Xreal's Project Aura Will Support Google's Android XR Via Tethered Puck
Xreal's Project Aura will support Google's Android XR via a tethered compute puck with a Qualcomm Snapdragon chip.


Xreal just announced Project Aura, new glasses that will support Android XR via a tethered compute puck.
Android XR is Google's new operating system designed to both compete with Meta's Horizon OS and power smart glasses. Announced during Google I/O just now, Project Aura is the second revealed Android XR device, after Samsung's headset, and the first to use a transparent display system, known as optical see-through AR.

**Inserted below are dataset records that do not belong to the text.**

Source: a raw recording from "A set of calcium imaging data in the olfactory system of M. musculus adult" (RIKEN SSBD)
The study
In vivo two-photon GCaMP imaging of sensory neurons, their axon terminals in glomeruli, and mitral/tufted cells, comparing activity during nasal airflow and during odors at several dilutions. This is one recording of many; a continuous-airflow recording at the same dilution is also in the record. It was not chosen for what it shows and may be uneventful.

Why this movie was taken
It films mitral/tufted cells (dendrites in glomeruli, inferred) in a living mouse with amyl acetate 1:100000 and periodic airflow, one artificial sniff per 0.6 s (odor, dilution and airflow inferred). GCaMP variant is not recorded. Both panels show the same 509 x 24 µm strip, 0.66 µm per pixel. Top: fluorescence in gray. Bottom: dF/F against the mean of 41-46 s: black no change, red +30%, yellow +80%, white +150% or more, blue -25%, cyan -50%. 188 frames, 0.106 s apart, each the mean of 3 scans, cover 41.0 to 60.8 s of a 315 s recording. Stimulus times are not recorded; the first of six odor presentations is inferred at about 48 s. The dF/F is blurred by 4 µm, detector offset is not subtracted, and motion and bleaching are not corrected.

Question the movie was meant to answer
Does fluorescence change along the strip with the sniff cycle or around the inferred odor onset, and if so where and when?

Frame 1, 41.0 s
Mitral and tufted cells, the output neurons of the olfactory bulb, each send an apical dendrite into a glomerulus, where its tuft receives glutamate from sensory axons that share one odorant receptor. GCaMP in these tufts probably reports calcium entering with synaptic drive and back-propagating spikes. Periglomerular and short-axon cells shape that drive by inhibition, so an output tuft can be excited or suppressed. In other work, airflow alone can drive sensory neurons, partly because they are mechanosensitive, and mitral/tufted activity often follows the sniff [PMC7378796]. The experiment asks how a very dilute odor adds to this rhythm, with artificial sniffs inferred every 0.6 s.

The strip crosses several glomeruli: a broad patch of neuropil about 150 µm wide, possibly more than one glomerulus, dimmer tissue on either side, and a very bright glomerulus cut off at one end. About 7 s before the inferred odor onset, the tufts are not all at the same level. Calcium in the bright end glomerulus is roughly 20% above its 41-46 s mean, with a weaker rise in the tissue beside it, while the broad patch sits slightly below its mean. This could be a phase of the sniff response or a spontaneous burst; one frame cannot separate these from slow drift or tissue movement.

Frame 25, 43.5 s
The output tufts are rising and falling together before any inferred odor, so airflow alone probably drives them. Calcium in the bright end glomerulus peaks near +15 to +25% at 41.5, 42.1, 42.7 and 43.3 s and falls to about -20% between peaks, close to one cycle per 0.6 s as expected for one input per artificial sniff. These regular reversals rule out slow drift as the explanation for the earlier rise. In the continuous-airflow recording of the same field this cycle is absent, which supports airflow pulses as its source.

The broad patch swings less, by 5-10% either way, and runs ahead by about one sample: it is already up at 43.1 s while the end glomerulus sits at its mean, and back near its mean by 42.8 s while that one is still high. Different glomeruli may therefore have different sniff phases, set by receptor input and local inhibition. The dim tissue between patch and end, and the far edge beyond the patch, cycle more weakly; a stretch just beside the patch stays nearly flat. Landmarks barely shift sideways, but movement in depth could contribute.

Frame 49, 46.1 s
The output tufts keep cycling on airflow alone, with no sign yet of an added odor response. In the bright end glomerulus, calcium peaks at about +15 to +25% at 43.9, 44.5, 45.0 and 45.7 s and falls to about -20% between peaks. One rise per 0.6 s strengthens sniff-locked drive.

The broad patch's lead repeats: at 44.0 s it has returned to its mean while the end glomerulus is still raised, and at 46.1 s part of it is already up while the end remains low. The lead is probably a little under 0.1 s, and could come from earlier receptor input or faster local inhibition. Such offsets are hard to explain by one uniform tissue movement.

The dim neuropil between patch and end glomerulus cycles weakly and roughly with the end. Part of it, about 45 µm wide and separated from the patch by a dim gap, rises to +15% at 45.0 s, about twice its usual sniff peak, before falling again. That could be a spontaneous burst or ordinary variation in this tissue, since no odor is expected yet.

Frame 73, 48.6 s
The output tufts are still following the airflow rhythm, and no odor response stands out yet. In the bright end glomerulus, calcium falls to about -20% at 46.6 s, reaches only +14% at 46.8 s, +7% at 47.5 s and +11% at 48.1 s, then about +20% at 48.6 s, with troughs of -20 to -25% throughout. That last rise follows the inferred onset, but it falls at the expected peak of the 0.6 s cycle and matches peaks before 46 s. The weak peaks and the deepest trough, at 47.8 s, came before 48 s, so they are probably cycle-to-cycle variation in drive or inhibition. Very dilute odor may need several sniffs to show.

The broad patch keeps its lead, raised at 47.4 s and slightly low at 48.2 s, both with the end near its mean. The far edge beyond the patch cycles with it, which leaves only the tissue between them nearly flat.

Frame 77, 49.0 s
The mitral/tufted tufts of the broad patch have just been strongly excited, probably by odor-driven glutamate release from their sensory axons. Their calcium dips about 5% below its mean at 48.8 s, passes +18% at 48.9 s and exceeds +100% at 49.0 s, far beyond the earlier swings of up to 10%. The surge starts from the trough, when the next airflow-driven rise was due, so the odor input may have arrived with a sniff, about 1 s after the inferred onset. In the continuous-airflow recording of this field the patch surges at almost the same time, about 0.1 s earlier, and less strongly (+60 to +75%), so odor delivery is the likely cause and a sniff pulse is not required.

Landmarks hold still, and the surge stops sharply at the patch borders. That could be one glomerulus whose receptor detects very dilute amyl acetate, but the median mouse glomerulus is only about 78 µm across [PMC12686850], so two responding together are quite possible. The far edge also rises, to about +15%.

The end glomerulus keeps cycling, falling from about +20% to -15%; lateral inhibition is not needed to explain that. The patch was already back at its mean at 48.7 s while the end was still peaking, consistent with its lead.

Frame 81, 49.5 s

Xreal is staying tight-lipped on specific details of Project Aura, sharing only the above image of the design while confirming that it will support Android XR via a tethered compute puck with a Qualcomm Snapdragon chip.
The design shown for Project Aura resembles the existing 3DoF Xreal One display glasses but with a camera on each temple, pointed slightly downwards, and another camera in the center of the lenses facing forwards. Those side cameras are likely for 6DoF positional tracking and hand tracking, while the central camera is likely for taking photos and videos, as well as for multimodal with Google's Gemini AI.
Note that while Xreal devices are designed to look like sunglasses, they sit much further out from your eyes than real glasses, and thus are a markedly different device category than the AR glasses in development at Meta and Apple. Those future AR glasses use a display technology called waveguides to sit as close to your eyes as regular glasses, while Xreal uses a far cheaper but also far bulkier approach called birdbath optics. They also block out most light, so can't be used as regular indoor glasses at all.
Xreal says it will reveal more details about Project Aura at Augmented World Expo (AWE) in June, and UploadVR's Don Hopper will be there to try it out.
UPDATE: Xreal confirmed to CNET that the mystery tethered device would be a new compute puck, and this article has been updated to reflect that.